Although your mileage may vary, we found it to be about 280 times
slower than the Digest::MD5
module on one sample
dataset. Remember that many of the bit-twiddling operations in the C
algorithm compile down to a single machine
instruction; thus, entire lines of code can take a mere handful of
clock cycles to run. Perl is fast, but let’s not be
unrealistic.
[5] We’re including here merely the most important features of each module; see the module’s own documentation to learn more.
[6] To be sure, there are other important modules whose use is too complex for most readers of this book, typically because using the module requires understanding Perl’s references or objects.
[7] Yes, this means that you are now able to use Perl to send spam. Please don’t.
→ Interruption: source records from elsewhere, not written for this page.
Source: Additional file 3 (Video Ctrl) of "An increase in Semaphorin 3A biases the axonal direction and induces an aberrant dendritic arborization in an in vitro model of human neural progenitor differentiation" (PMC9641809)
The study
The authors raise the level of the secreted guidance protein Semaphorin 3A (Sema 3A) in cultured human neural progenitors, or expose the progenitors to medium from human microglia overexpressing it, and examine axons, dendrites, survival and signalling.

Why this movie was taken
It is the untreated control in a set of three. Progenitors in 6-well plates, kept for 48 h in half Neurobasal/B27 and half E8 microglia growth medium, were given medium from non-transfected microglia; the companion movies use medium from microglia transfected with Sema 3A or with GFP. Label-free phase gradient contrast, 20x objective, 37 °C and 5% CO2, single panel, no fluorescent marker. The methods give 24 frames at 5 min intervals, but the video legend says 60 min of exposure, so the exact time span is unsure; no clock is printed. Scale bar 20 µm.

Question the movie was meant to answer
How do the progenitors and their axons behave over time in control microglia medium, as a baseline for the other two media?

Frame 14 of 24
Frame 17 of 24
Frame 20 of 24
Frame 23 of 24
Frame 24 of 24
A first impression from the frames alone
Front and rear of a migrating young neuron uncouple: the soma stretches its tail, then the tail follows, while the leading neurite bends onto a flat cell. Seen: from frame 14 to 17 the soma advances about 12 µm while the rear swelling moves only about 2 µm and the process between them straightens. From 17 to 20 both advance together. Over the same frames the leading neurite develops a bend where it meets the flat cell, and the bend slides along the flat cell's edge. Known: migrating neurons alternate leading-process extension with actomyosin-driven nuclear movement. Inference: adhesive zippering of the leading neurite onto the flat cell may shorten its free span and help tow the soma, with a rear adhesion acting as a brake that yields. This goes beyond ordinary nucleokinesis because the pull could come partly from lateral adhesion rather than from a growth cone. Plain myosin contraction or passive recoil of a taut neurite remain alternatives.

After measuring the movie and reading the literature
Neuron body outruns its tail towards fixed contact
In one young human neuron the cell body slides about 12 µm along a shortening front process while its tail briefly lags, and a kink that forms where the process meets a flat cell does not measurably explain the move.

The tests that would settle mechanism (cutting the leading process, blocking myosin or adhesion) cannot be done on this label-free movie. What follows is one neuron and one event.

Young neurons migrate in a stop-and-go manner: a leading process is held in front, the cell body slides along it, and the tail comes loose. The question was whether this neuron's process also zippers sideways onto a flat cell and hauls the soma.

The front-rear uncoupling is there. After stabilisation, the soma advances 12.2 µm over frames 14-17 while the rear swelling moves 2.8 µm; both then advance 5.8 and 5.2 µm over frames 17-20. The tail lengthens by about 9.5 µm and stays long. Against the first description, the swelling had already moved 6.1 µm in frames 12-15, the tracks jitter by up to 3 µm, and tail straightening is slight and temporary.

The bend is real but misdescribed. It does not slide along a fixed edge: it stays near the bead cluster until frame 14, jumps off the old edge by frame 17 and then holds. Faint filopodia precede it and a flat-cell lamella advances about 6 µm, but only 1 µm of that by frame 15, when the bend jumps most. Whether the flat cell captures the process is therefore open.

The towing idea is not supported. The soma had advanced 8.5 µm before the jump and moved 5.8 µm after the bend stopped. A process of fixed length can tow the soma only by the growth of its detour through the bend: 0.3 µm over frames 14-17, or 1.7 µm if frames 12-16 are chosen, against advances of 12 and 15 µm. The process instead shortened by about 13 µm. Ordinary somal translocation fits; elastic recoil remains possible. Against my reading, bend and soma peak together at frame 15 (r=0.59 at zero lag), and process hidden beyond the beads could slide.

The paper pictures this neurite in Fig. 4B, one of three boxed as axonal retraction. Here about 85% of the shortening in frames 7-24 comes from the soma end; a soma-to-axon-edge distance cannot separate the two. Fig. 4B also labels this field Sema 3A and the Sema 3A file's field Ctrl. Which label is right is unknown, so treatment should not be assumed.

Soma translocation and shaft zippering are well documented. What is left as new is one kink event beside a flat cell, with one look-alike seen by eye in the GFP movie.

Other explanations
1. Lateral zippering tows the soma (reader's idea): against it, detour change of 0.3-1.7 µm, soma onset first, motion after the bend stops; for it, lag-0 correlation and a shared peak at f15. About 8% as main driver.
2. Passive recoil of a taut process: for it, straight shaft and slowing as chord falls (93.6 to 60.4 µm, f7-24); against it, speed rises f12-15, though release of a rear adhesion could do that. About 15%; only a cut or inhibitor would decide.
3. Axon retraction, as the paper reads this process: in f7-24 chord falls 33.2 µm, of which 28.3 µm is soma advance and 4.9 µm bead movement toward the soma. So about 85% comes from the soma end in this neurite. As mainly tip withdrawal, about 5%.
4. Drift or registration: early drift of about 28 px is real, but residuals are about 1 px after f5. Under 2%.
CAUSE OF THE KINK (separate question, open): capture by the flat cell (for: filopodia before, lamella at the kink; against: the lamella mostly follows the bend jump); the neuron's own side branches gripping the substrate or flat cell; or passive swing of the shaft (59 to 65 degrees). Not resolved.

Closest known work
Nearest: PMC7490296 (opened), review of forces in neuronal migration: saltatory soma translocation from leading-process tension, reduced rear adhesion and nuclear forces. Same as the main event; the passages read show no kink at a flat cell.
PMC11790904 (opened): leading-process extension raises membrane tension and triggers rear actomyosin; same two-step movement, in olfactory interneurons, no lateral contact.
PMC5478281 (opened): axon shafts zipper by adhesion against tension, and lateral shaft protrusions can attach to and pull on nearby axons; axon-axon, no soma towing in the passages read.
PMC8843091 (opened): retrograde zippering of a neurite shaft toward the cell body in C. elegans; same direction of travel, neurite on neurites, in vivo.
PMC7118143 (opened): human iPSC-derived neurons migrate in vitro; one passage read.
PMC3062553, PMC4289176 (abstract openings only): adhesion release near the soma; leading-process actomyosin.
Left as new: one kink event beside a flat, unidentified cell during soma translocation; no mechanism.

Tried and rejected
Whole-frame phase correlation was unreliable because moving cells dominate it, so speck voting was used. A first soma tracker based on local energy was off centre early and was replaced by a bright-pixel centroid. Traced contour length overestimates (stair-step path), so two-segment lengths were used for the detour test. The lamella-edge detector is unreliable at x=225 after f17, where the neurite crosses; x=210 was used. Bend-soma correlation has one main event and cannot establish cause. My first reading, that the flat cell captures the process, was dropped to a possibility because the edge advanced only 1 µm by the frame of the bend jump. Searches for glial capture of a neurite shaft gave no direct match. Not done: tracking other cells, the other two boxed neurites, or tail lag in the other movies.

[8] The actual return value of
localtime
in a list context is a little different
than you might expect; see the documentation.
[9] If your program
will never be used with a version of Perl prior to 5.6, you should
use the our
keyword instead of the vars
pragma.
[10] If your program
may be used with a version of Perl prior to 5.6, you should not use
the warnings
pragma.
[11] In fact, it would generally be a lie to say that a Perl array is stored in “a chunk of memory” at all, as it’s almost certainly spread among many separate chunks.
[12] Although LWP
makes it easy to make a simple “web browser” that pulls
down a page or image, actually rendering that to the user is another
problem. You can drive an X11 display with Tk or Gtk widgets though,
or use curses to draw on a character terminal. It’s all a
matter of downloading and installing the right modules from
CPAN.
[13] There are some details of the interface that these snippets don’t support. Trust us; it’s better to use a module.
[14] Several of the reviewers who looked over a draft of this book for us wished we could cover more about CGI programming. We agree, but it wouldn’t be fair to the reader to give just enough knowledge to be dangerous. A proper discussion of the problems inherent in CGI programming would probably add at least 50% to the size (and cost) of this book.
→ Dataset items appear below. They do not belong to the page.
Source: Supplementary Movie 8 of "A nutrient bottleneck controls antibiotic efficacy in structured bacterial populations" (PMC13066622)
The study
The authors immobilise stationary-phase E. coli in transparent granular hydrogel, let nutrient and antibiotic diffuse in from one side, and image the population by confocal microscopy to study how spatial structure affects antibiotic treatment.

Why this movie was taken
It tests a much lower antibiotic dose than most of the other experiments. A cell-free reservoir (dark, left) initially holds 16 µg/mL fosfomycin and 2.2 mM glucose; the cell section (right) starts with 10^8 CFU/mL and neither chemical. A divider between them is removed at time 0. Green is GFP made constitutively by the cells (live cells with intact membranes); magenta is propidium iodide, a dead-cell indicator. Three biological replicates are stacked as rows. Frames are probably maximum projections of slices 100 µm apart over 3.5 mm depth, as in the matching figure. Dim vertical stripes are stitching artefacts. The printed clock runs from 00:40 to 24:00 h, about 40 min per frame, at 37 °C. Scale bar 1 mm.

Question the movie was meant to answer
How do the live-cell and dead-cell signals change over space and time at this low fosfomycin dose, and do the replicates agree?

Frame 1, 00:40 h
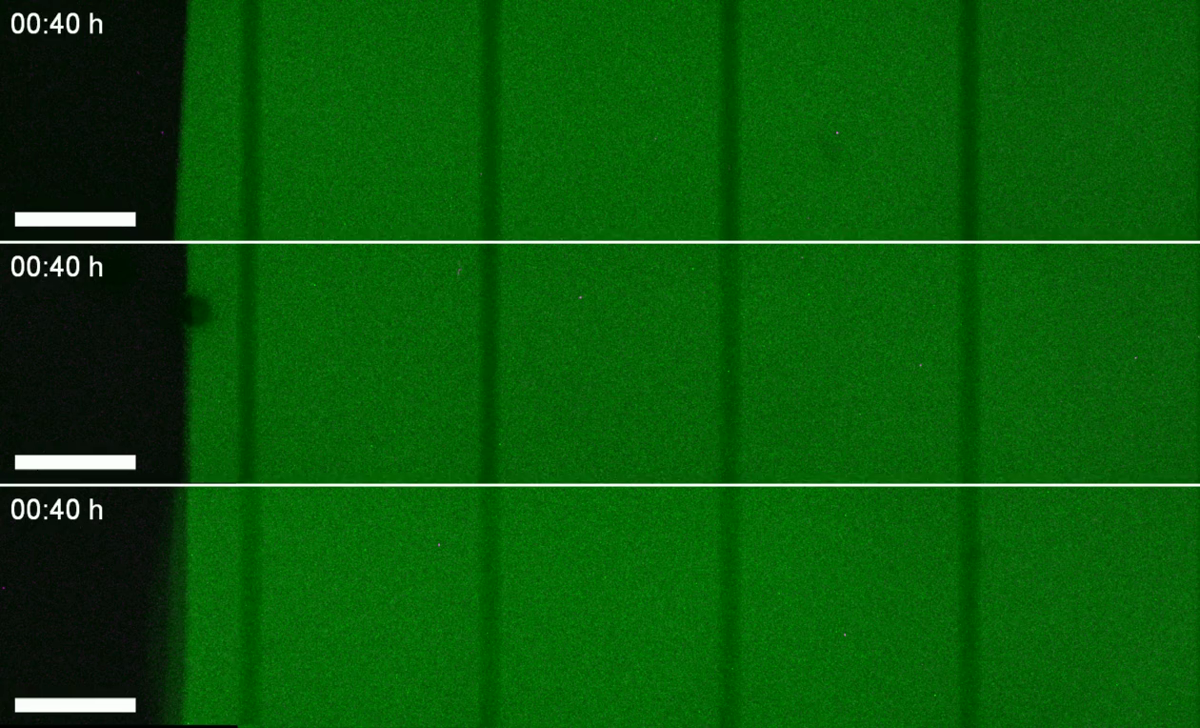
The system is a dense, starved E. coli population held in place between hydrogel grains, so that small molecules can move by diffusion while the cells largely stay put. Stationary-phase cells build little new wall. When glucose arrives they can resume growth, which requires peptidoglycan synthesis, and fosfomycin blocks that by inactivating MurA, the first committed enzyme of the pathway. Growing cells deprived of new wall typically lyse, whereas dormant ones tend to survive. Glucose and drug enter from the same side, and cells near the boundary can consume glucose before it reaches deeper neighbours, so position should set both growth and vulnerability. At this low dose, which diffusion will dilute further, the open question is whether waking cells die or outgrow the drug.

At 40 min the population is intact and has not visibly responded. GFP fills the cell section almost evenly in all three replicates, with no band of growth or loss at the boundary, and only scattered specks carry propidium iodide. Both solutes have probably already entered the nearest millimetre or so, so the cells there may be in lag. GFP is stable and was mostly made earlier, so its brightness reports retained, intact cells rather than current activity. The third replicate has a softer boundary, probably from slight mixing or a tilted edge when the divider was removed.

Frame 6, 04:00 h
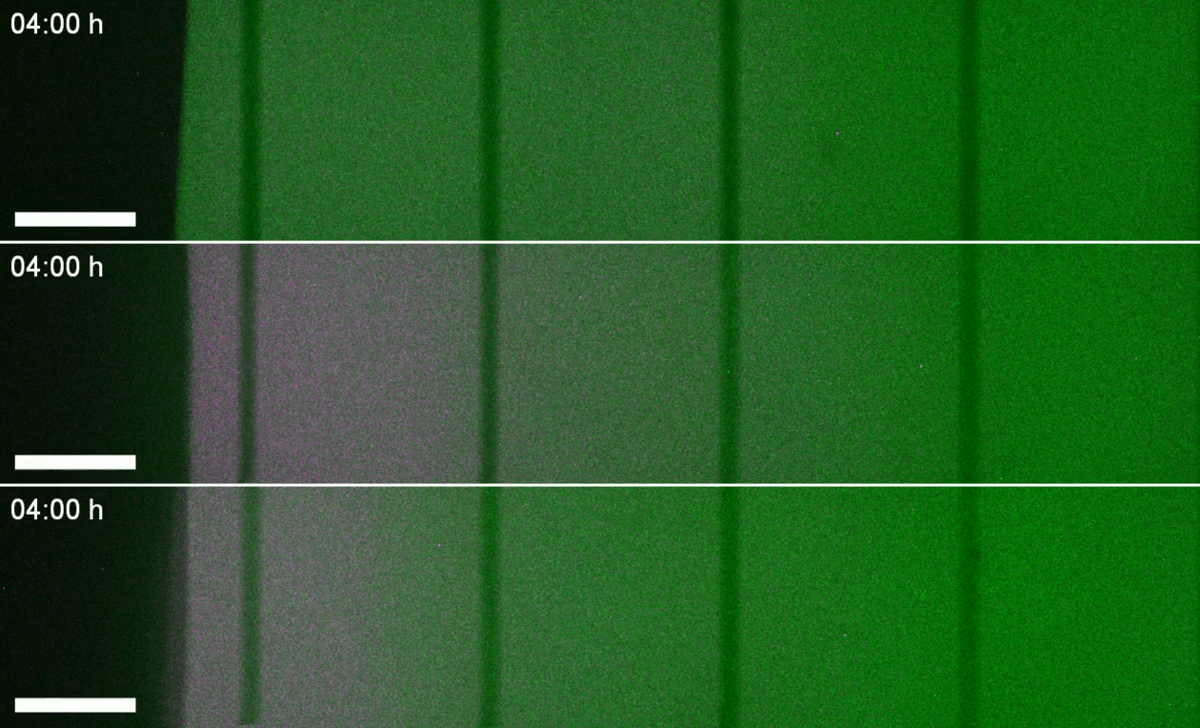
Cells near the reservoir are now letting in propidium iodide, probably because glucose restarted growth while fosfomycin blocked new wall synthesis. Propidium iodide first rises within about 1 to 2.5 mm of the boundary at 02:00 h, after a lag, and its weak leading part reaches roughly 5 to 6 mm by 04:00 h, a distance small solutes could diffuse in that time. In this weak first phase GFP stays within a few per cent of its starting level, so the cells have not yet burst. Glucose is the likely trigger: in the study's glucose-free movie, 128 times more fosfomycin leaves both signals nearly unchanged for 24 h. Deeper cells keep GFP and little propidium iodide, as expected if they are dormant or have received too little glucose and drug.

A stronger second phase has begun at the boundary in replicates 2 and 3 by 03:20 h, faster in replicate 2, and by 04:00 h GFP there has dropped by nearly a tenth as propidium iodide climbs. A faint GFP haze in the reservoir may be protein released by lysis. Replicate 1 shows only the weak, broad rise and keeps nearly all its GFP: either a minority is dying, or energised live cells are taking up some dye, as suggested for bacteria with high membrane potential (PMC6482146). The replicates agree on direction but not yet on severity.

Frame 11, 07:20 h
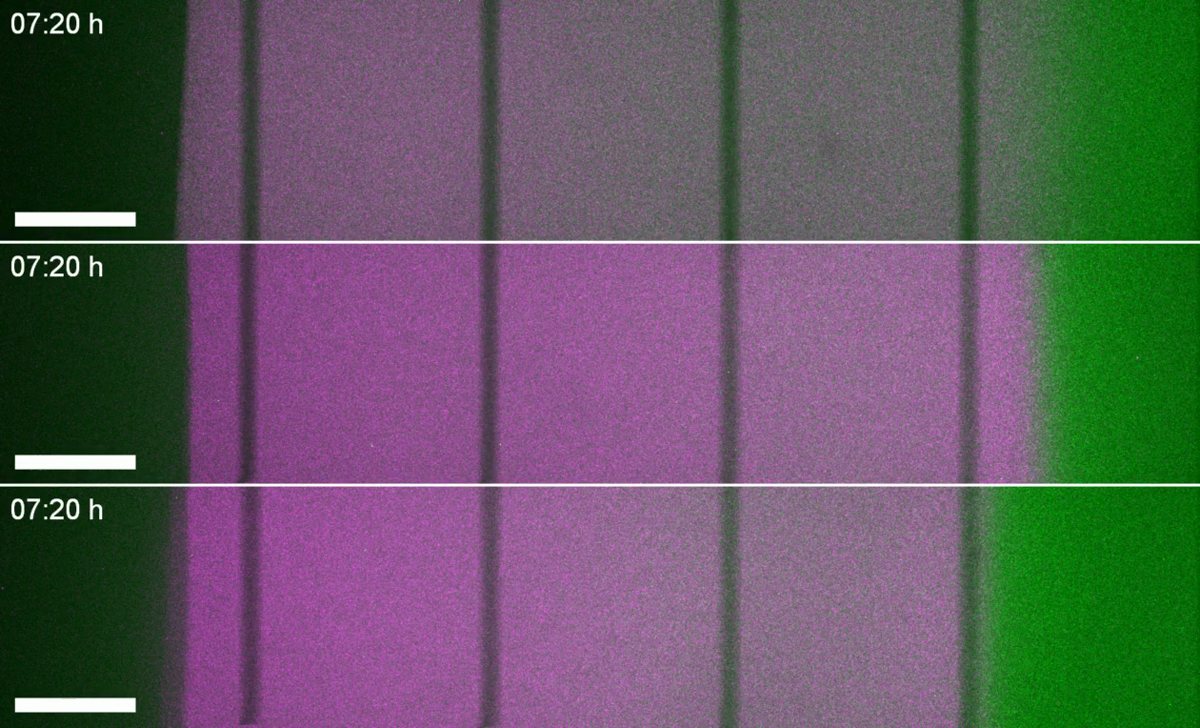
The killing zone has deepened but now slows at a sharp edge, while the cells just beyond that edge brighten in GFP before they die. The edge reaches roughly 6.2 to 6.8 mm by 05:20 h, then advances only about 0.5 mm in two hours. Diffusion alone would blur such an edge, so glucose uptake at the front is a likely cause; in the study's movies, ten times more cells or ten times less glucose gives a much shallower edge, although drug dose also differs in some comparisons. Within about 1 mm beyond the edge, GFP rises by roughly a quarter in replicates 2 and 3 and about a seventh in replicate 1, with little propidium iodide. These cells have probably woken and are making new protein, the growth that makes fosfomycin lethal. With another class of wall inhibitor, beta-lactams, biomass also rises transiently before lysis (PMC10333910). Only cells deeper still are plausibly dormant.

Behind the edge, the strong propidium iodide phase sweeps inward, nearly filling the zone in replicate 2, while in replicate 3 its strongest part still lies nearer the reservoir. Replicate 1 follows weakly and later. GFP falls by up to a third near the boundary but is scarcely below its starting level beyond about 4 mm. With a GFP haze filling the reservoir, this suggests that lysed cells release GFP which escapes there but lingers in the gel deeper down, so propidium iodide marks death better. The replicates agree on depth to about 0.6 mm but differ in timing and extent of death.

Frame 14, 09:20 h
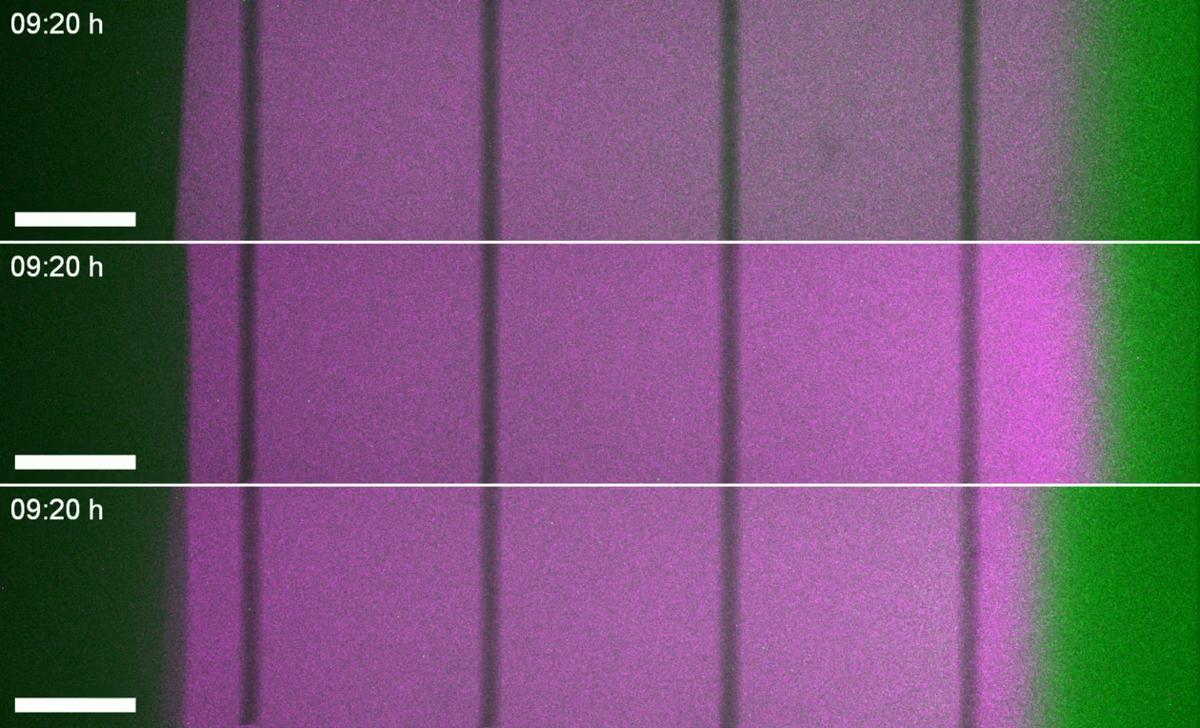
The unkilled region is still shrinking: the killing edge has not stalled but creeps about 0.3 to 0.5 mm deeper in two hours in every replicate, reaching roughly 7.2 to 7.7 mm. One likely reason is that dying cells stop consuming glucose, so more passes to deeper cells, which wake with fosfomycin present. The GFP-bright band moves ahead of the edge and strengthens to about 25 to 35% above the early level in all three replicates, as expected if each layer grows briefly before it dies. These cells still largely exclude propidium iodide.

Death behind the edge is becoming more complete. In replicate 2, a band about 1 mm wide just behind the edge becomes the most strongly propidium iodide-stained region, while staining nearest the reservoir weakens by a few per cent. Cells that grew more before dying may hold more DNA; older corpses losing DNA, or uneven dye supply, could also contribute. Replicate 3 shows the same pattern later and more weakly. In replicate 1, propidium iodide spreads inward gradually without such a band. GFP differs little between replicates in the older dead zone, so the difference in severity shows mainly in propidium iodide. A handful of tiny GFP-bright specks are just becoming detectable among the dead cells in replicates 2 and 3; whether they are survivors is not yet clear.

[15] Remember that every new release of each brand of browser on each different platform counts as a new one that you’re probably not going to be able to test. We really chuckle when we hear someone tested a web site with “both browsers” or when they say “I don’t know if it works with the other one.”
[16] At the very least, following the standards lets you put the blame squarely on the other programmer, who didn’t.
[17] Do you see why we didn’t try to fit all of that into this book?
[18] Well, not really, but you can fake it so well that you’ll hardly remember that there’s a difference.
[19] Actually, you can’t make any of these things; these are just verbal shorthands for what’s really happening. What we call “an array of arrays” in Perl is really an array of references to arrays.
[20] OO has its own set of jargon words. In fact, the terms used in any one OO language aren’t even the same ones that are typically used in another.
[21] Dynamic loading of binary extensions is generally available if your system supports that. If it doesn’t, you can compile the extensions statically—that is, you can make a Perl binary with the extension built in, ready for use.
[22] That’s probably the language we’d use for writing a word processor. Hey, we love Perl, but we didn’t swear an oath in blood to use no other language. When language X is the best choice, use language X. But often, X equals Perl.
[23] If you’re using gawk or nawk or some other variant, a2p may not be able to convert it. Both of these conversion programs were written long ago and have had few updates except when needed to keep working with new releases of Perl.
[24] This is a task typically done by a cron job at some early-morning hour each day.